**TASK DESCRIPTION:** Without omitting anything, retype the data that follows.

————

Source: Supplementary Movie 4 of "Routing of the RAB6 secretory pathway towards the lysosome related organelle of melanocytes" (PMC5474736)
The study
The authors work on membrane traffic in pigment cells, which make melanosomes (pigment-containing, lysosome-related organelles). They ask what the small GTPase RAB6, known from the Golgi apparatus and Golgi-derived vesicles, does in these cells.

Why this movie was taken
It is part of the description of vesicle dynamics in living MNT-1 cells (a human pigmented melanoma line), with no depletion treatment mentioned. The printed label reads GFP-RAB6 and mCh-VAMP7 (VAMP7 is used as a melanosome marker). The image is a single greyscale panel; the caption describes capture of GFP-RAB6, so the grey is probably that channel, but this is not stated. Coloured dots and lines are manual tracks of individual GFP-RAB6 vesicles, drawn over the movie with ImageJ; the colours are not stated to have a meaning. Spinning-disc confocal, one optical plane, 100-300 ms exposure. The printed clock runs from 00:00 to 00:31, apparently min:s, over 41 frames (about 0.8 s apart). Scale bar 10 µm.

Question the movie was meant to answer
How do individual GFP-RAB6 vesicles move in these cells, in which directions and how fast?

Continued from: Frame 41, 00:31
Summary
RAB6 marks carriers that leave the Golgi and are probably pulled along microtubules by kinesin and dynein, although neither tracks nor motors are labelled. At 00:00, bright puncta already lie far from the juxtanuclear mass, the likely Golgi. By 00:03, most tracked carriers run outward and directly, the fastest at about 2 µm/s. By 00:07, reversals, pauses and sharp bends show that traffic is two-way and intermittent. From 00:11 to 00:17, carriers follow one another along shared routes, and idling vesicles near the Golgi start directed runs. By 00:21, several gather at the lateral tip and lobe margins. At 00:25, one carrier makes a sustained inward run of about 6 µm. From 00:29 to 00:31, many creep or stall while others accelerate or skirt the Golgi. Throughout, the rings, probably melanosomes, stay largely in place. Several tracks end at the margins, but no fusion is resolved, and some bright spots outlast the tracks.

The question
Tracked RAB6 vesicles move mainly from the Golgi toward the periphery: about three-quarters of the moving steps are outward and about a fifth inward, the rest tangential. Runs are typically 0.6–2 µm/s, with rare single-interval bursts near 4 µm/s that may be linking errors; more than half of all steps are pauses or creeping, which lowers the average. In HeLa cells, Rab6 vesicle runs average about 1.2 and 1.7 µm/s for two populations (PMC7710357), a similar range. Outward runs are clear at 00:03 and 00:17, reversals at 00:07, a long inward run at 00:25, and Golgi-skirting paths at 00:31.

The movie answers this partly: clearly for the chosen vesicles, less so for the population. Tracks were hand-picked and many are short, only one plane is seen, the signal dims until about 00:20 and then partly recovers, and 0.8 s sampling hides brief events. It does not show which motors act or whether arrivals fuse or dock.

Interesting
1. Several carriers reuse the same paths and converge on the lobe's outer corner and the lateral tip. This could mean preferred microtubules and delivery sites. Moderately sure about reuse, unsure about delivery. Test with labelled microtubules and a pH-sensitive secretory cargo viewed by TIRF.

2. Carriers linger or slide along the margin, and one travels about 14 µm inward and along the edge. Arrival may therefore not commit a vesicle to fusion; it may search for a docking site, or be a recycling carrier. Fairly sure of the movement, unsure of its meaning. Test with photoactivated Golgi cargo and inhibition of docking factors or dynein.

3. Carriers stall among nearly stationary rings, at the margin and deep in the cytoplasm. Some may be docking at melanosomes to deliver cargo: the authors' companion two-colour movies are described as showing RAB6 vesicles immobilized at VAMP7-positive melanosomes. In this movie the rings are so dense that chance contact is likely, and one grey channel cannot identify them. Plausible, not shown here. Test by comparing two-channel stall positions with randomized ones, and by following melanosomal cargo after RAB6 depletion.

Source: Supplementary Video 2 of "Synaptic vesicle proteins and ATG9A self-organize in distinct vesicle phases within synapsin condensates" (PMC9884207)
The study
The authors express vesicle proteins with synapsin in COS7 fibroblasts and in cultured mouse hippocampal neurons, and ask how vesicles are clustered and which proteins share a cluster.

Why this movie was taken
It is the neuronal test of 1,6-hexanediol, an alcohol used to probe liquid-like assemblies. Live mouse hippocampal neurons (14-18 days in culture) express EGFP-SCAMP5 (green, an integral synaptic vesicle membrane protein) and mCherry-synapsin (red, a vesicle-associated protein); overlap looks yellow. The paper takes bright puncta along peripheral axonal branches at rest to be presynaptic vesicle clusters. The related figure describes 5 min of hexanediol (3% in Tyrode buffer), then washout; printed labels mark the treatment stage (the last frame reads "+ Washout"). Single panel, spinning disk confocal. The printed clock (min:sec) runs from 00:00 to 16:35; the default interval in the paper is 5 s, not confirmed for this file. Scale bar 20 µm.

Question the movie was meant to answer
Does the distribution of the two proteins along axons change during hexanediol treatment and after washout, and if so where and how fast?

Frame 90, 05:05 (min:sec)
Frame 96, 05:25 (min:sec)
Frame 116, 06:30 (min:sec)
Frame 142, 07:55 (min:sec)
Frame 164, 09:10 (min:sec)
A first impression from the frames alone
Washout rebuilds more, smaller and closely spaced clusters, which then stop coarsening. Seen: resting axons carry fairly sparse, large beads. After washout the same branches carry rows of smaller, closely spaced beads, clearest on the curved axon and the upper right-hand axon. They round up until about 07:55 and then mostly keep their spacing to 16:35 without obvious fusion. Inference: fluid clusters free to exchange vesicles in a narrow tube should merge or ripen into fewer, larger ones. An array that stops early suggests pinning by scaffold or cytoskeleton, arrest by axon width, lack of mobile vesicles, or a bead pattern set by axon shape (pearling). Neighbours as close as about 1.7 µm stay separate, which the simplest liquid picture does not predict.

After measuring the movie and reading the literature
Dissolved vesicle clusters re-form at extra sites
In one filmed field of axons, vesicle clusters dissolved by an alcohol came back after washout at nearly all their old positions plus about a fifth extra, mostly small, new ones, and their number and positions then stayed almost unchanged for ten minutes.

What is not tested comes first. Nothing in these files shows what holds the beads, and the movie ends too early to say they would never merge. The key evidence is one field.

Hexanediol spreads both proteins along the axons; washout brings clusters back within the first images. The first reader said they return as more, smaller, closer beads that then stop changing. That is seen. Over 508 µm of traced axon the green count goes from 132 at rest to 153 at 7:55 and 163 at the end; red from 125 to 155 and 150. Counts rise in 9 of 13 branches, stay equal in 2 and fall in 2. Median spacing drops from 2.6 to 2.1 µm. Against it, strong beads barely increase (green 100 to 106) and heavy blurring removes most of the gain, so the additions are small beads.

————

**RESPONSE TO THIS EXERCISE:**
Source: Supplementary Movie 4 of "Routing of the RAB6 secretory pathway towards the lysosome related organelle of melanocytes" (PMC5474736)
The study
The authors work on membrane traffic in pigment cells, which make melanosomes (pigment-containing, lysosome-related organelles). They ask what the small GTPase RAB6, known from the Golgi apparatus and Golgi-derived vesicles, does in these cells.

Why this movie was taken
It is part of the description of vesicle dynamics in living MNT-1 cells (a human pigmented melanoma line), with no depletion treatment mentioned. The printed label reads GFP-RAB6 and mCh-VAMP7 (VAMP7 is used as a melanosome marker). The image is a single greyscale panel; the caption describes capture of GFP-RAB6, so the grey is probably that channel, but this is not stated. Coloured dots and lines are manual tracks of individual GFP-RAB6 vesicles, drawn over the movie with ImageJ; the colours are not stated to have a meaning. Spinning-disc confocal, one optical plane, 100-300 ms exposure. The printed clock runs from 00:00 to 00:31, apparently min:s, over 41 frames (about 0.8 s apart). Scale bar 10 µm.

Question the movie was meant to answer
How do individual GFP-RAB6 vesicles move in these cells, in which directions and how fast?

Continued from: Frame 41, 00:31
Summary
RAB6 marks carriers that leave the Golgi and are probably pulled along microtubules by kinesin and dynein, although neither tracks nor motors are labelled. At 00:00, bright puncta already lie far from the juxtanuclear mass, the likely Golgi. By 00:03, most tracked carriers run outward and directly, the fastest at about 2 µm/s. By 00:07, reversals, pauses and sharp bends show that traffic is two-way and intermittent. From 00:11 to 00:17, carriers follow one another along shared routes, and idling vesicles near the Golgi start directed runs. By 00:21, several gather at the lateral tip and lobe margins. At 00:25, one carrier makes a sustained inward run of about 6 µm. From 00:29 to 00:31, many creep or stall while others accelerate or skirt the Golgi. Throughout, the rings, probably melanosomes, stay largely in place. Several tracks end at the margins, but no fusion is resolved, and some bright spots outlast the tracks.

The question
Tracked RAB6 vesicles move mainly from the Golgi toward the periphery: about three-quarters of the moving steps are outward and about a fifth inward, the rest tangential. Runs are typically 0.6–2 µm/s, with rare single-interval bursts near 4 µm/s that may be linking errors; more than half of all steps are pauses or creeping, which lowers the average. In HeLa cells, Rab6 vesicle runs average about 1.2 and 1.7 µm/s for two populations (PMC7710357), a similar range. Outward runs are clear at 00:03 and 00:17, reversals at 00:07, a long inward run at 00:25, and Golgi-skirting paths at 00:31.

The movie answers this partly: clearly for the chosen vesicles, less so for the population. Tracks were hand-picked and many are short, only one plane is seen, the signal dims until about 00:20 and then partly recovers, and 0.8 s sampling hides brief events. It does not show which motors act or whether arrivals fuse or dock.

Interesting
1. Several carriers reuse the same paths and converge on the lobe's outer corner and the lateral tip. This could mean preferred microtubules and delivery sites. Moderately sure about reuse, unsure about delivery. Test with labelled microtubules and a pH-sensitive secretory cargo viewed by TIRF.

2. Carriers linger or slide along the margin, and one travels about 14 µm inward and along the edge. Arrival may therefore not commit a vesicle to fusion; it may search for a docking site, or be a recycling carrier. Fairly sure of the movement, unsure of its meaning. Test with photoactivated Golgi cargo and inhibition of docking factors or dynein.

3. Carriers stall among nearly stationary rings, at the margin and deep in the cytoplasm. Some may be docking at melanosomes to deliver cargo: the authors' companion two-colour movies are described as showing RAB6 vesicles immobilized at VAMP7-positive melanosomes. In this movie the rings are so dense that chance contact is likely, and one grey channel cannot identify them. Plausible, not shown here. Test by comparing two-channel stall positions with randomized ones, and by following melanosomal cargo after RAB6 depletion.

Source: Supplementary Video 2 of "Synaptic vesicle proteins and ATG9A self-organize in distinct vesicle phases within synapsin condensates" (PMC9884207)
The study
The authors express vesicle proteins with synapsin in COS7 fibroblasts and in cultured mouse hippocampal neurons, and ask how vesicles are clustered and which proteins share a cluster.

Why this movie was taken
It is the neuronal test of 1,6-hexanediol, an alcohol used to probe liquid-like assemblies. Live mouse hippocampal neurons (14-18 days in culture) express EGFP-SCAMP5 (green, an integral synaptic vesicle membrane protein) and mCherry-synapsin (red, a vesicle-associated protein); overlap looks yellow. The paper takes bright puncta along peripheral axonal branches at rest to be presynaptic vesicle clusters. The related figure describes 5 min of hexanediol (3% in Tyrode buffer), then washout; printed labels mark the treatment stage (the last frame reads "+ Washout"). Single panel, spinning disk confocal. The printed clock (min:sec) runs from 00:00 to 16:35; the default interval in the paper is 5 s, not confirmed for this file. Scale bar 20 µm.

Question the movie was meant to answer
Does the distribution of the two proteins along axons change during hexanediol treatment and after washout, and if so where and how fast?

Frame 90, 05:05 (min:sec)
Frame 96, 05:25 (min:sec)
Frame 116, 06:30 (min:sec)
Frame 142, 07:55 (min:sec)
Frame 164, 09:10 (min:sec)
A first impression from the frames alone
Washout rebuilds more, smaller and closely spaced clusters, which then stop coarsening. Seen: resting axons carry fairly sparse, large beads. After washout the same branches carry rows of smaller, closely spaced beads, clearest on the curved axon and the upper right-hand axon. They round up until about 07:55 and then mostly keep their spacing to 16:35 without obvious fusion. Inference: fluid clusters free to exchange vesicles in a narrow tube should merge or ripen into fewer, larger ones. An array that stops early suggests pinning by scaffold or cytoskeleton, arrest by axon width, lack of mobile vesicles, or a bead pattern set by axon shape (pearling). Neighbours as close as about 1.7 µm stay separate, which the simplest liquid picture does not predict.

After measuring the movie and reading the literature
Dissolved vesicle clusters re-form at extra sites
In one filmed field of axons, vesicle clusters dissolved by an alcohol came back after washout at nearly all their old positions plus about a fifth extra, mostly small, new ones, and their number and positions then stayed almost unchanged for ten minutes.

What is not tested comes first. Nothing in these files shows what holds the beads, and the movie ends too early to say they would never merge. The key evidence is one field.

Hexanediol spreads both proteins along the axons; washout brings clusters back within the first images. The first reader said they return as more, smaller, closer beads that then stop changing. That is seen. Over 508 µm of traced axon the green count goes from 132 at rest to 153 at 7:55 and 163 at the end; red from 125 to 155 and 150. Counts rise in 9 of 13 branches, stay equal in 2 and fall in 2. Median spacing drops from 2.6 to 2.1 µm. Against it, strong beads barely increase (green 100 to 106) and heavy blurring removes most of the gain, so the additions are small beads.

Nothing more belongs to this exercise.